Your task ->
Check each line of the records below and collect those that include the word "until".

· · · · · · ·

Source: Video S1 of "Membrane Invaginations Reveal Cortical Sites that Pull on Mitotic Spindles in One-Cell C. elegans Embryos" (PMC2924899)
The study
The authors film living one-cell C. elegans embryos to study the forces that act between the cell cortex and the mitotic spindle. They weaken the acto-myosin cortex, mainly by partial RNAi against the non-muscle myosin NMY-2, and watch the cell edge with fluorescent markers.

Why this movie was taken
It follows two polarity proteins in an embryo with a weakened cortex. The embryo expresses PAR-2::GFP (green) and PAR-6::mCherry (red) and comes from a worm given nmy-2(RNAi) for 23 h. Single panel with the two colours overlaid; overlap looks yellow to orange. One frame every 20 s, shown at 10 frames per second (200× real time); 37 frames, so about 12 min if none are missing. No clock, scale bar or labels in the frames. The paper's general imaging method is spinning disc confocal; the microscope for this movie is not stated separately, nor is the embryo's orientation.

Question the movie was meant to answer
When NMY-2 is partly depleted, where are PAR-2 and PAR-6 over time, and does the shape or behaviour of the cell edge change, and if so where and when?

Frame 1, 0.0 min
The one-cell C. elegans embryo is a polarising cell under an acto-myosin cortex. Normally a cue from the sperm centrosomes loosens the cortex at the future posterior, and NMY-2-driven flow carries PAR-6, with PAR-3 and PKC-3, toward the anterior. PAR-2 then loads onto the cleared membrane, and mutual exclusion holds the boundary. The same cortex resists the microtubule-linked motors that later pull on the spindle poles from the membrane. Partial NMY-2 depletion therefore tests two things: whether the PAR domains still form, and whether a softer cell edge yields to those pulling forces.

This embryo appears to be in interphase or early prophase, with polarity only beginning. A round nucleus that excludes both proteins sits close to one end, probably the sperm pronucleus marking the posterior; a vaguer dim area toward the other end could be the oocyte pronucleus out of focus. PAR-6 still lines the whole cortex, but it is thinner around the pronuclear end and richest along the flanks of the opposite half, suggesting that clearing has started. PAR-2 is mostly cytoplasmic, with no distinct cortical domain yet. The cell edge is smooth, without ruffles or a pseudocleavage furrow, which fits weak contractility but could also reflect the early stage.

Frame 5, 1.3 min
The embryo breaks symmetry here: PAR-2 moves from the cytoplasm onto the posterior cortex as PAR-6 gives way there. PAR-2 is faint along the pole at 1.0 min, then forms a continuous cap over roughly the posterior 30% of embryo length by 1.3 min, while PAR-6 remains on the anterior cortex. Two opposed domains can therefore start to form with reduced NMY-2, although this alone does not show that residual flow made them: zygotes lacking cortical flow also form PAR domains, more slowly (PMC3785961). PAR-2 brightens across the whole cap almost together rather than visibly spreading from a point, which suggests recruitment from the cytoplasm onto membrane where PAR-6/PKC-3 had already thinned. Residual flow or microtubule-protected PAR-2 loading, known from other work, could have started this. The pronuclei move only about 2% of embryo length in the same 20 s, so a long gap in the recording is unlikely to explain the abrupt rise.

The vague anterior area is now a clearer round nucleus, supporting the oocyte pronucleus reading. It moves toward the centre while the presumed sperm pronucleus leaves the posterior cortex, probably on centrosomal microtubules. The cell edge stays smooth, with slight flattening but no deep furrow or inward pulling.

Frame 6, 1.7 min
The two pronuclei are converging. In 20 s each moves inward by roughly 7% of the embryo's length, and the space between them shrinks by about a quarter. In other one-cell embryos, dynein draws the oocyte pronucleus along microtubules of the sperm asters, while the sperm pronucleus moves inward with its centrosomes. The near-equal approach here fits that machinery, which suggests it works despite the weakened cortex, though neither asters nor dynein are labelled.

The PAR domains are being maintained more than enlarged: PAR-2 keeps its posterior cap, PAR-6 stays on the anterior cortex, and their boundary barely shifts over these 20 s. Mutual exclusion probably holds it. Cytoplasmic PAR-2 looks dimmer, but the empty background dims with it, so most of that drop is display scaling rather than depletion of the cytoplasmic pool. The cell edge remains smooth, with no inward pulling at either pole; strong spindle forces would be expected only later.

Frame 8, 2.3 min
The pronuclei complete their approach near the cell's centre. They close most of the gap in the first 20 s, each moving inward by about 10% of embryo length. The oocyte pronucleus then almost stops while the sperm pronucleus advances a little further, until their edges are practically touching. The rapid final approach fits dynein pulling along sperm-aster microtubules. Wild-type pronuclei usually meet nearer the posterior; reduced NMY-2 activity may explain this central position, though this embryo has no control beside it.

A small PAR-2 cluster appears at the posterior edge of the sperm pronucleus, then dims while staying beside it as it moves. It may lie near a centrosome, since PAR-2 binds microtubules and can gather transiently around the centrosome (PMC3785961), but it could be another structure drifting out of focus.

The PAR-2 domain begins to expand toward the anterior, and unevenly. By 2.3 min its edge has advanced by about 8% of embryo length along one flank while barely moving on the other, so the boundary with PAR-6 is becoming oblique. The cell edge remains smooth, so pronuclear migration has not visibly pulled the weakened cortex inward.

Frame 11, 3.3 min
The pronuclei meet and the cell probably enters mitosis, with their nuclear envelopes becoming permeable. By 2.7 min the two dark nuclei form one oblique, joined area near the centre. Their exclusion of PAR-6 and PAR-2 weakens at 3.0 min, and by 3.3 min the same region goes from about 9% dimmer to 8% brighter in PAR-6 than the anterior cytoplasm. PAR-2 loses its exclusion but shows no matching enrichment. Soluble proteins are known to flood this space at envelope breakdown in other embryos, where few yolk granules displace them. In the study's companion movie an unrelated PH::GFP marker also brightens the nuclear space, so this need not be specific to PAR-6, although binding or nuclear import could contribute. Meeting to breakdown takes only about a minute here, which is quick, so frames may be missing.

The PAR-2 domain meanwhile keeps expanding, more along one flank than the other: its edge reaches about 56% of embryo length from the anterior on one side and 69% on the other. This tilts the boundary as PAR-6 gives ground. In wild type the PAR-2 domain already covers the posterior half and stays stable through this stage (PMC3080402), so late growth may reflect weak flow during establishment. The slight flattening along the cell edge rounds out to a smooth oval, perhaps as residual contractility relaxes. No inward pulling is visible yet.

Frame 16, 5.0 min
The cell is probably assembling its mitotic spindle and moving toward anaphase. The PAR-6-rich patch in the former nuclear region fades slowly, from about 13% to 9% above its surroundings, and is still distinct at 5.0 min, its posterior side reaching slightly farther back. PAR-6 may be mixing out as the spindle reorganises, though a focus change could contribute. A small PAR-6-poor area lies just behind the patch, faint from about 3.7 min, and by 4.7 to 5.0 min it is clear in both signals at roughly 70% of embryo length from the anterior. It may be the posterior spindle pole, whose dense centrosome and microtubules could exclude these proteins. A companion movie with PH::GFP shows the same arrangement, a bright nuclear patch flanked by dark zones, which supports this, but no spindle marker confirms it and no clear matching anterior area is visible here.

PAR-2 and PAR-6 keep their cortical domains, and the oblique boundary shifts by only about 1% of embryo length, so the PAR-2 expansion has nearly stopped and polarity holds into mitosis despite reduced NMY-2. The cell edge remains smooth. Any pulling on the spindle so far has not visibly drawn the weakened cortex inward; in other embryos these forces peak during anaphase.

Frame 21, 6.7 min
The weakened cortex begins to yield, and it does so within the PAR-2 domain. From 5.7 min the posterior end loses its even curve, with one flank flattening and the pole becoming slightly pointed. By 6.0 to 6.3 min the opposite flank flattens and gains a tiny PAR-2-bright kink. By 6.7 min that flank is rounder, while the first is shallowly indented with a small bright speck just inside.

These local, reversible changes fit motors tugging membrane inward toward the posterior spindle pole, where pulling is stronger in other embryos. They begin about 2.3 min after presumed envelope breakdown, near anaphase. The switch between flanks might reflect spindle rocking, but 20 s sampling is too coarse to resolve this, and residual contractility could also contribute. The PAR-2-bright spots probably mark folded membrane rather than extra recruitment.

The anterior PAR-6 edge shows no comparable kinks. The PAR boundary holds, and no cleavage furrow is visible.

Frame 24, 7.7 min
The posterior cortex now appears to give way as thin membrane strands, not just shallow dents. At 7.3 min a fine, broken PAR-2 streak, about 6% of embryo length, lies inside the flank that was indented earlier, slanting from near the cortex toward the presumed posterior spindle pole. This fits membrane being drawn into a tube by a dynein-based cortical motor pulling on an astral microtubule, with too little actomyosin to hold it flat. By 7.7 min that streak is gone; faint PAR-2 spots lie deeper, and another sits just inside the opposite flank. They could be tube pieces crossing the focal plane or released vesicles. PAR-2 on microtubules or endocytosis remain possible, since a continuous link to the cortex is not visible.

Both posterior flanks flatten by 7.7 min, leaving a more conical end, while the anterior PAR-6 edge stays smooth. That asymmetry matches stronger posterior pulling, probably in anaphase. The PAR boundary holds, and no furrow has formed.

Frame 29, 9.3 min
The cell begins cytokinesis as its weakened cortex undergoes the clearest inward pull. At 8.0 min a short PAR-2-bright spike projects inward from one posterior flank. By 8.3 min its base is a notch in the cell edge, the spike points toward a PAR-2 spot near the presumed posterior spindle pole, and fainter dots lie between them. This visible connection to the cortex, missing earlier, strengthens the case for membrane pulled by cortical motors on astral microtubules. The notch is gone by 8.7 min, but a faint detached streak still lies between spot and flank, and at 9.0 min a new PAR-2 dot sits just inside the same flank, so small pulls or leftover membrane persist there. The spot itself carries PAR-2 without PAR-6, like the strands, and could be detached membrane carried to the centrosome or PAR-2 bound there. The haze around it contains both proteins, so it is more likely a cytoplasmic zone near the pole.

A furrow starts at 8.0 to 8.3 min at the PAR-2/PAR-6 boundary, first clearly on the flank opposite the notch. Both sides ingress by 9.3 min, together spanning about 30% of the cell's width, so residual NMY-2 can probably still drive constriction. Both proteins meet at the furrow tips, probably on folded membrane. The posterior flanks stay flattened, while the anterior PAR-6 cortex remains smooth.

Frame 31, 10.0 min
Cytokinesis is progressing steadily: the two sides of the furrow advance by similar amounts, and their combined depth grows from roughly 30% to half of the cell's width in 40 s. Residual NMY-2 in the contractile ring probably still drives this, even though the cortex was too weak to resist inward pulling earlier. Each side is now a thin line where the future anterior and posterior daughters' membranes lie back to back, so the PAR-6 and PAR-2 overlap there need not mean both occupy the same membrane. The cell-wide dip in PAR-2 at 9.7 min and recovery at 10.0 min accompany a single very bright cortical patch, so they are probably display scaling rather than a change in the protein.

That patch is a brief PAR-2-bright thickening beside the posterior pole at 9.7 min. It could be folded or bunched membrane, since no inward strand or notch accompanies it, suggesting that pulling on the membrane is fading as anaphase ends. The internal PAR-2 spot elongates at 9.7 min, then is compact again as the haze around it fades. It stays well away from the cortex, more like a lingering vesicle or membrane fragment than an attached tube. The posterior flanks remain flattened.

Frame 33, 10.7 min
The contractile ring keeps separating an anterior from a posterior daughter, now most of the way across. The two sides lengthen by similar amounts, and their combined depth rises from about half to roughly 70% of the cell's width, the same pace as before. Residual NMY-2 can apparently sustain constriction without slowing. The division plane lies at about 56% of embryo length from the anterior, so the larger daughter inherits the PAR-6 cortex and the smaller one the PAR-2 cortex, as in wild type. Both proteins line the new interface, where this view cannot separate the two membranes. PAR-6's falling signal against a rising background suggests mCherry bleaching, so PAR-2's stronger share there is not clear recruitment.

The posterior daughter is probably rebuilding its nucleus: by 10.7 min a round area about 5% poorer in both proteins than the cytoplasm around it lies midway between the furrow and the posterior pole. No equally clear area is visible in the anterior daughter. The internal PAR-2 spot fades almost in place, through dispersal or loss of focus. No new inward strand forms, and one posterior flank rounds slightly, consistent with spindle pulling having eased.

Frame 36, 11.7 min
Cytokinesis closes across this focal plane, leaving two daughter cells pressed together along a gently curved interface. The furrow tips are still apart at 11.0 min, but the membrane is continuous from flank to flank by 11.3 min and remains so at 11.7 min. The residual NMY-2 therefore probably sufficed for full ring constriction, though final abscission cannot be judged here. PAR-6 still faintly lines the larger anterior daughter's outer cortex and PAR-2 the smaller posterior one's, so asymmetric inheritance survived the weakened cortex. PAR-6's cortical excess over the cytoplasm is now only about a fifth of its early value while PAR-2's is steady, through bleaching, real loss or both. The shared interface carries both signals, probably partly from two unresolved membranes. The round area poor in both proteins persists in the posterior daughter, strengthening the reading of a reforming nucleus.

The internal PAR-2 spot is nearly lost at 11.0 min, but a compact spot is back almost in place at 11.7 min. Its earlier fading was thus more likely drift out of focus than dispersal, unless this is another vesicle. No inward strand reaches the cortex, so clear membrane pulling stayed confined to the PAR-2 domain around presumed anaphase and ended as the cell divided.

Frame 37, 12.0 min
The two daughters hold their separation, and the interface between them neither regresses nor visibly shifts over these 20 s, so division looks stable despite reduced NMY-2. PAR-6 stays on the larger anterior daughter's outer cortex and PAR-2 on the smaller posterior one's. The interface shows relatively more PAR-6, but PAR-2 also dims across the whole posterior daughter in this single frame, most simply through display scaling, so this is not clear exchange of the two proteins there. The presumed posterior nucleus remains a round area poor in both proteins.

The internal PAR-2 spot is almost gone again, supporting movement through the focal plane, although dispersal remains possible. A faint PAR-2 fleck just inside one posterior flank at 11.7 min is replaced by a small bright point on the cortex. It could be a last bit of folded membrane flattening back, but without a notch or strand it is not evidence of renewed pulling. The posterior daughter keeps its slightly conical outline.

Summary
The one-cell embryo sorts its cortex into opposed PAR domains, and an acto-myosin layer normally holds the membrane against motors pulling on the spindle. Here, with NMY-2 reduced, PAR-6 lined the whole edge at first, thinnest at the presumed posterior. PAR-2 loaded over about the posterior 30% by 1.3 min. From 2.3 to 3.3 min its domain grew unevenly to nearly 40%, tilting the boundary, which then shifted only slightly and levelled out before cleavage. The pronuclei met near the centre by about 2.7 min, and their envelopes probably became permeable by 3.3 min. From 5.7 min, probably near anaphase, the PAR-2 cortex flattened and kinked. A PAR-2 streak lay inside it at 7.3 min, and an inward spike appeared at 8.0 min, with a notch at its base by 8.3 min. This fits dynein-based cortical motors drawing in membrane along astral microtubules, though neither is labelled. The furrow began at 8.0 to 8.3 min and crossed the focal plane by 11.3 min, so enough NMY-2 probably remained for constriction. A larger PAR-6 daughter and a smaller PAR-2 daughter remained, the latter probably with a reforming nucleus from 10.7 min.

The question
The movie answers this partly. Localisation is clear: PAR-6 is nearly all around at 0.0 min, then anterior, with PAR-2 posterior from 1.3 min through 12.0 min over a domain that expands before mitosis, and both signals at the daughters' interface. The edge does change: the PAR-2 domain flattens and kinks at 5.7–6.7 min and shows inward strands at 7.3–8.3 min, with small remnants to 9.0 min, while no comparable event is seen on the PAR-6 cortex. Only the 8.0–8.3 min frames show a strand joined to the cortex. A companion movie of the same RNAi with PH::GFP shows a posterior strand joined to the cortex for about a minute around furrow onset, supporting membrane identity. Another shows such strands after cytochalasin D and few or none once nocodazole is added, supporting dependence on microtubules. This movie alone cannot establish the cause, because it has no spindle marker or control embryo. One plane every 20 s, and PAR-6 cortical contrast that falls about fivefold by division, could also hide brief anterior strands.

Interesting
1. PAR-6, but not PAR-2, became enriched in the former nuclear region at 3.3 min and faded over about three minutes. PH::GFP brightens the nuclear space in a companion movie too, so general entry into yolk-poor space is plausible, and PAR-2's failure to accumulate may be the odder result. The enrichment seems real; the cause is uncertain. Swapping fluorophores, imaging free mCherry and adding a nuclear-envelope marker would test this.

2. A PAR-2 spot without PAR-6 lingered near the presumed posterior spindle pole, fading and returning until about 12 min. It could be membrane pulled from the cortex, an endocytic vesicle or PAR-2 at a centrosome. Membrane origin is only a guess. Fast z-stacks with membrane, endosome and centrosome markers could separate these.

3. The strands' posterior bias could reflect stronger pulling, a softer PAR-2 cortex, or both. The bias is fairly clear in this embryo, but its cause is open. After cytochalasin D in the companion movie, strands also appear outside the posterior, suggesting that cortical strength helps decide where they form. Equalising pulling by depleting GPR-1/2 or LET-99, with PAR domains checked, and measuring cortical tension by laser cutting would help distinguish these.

· · · · · · ·

Written answer ->
The pronuclei complete their approach near the cell's centre. They close most of the gap in the first 20 s, each moving inward by about 10% of embryo length. The oocyte pronucleus then almost stops while the sperm pronucleus advances a little further, until their edges are practically touching. The rapid final approach fits dynein pulling along sperm-aster microtubules. Wild-type pronuclei usually meet nearer the posterior; reduced NMY-2 activity may explain this central position, though this embryo has no control beside it.
2. A PAR-2 spot without PAR-6 lingered near the presumed posterior spindle pole, fading and returning until about 12 min. It could be membrane pulled from the cortex, an endocytic vesicle or PAR-2 at a centrosome. Membrane origin is only a guess. Fast z-stacks with membrane, endosome and centrosome markers could separate these.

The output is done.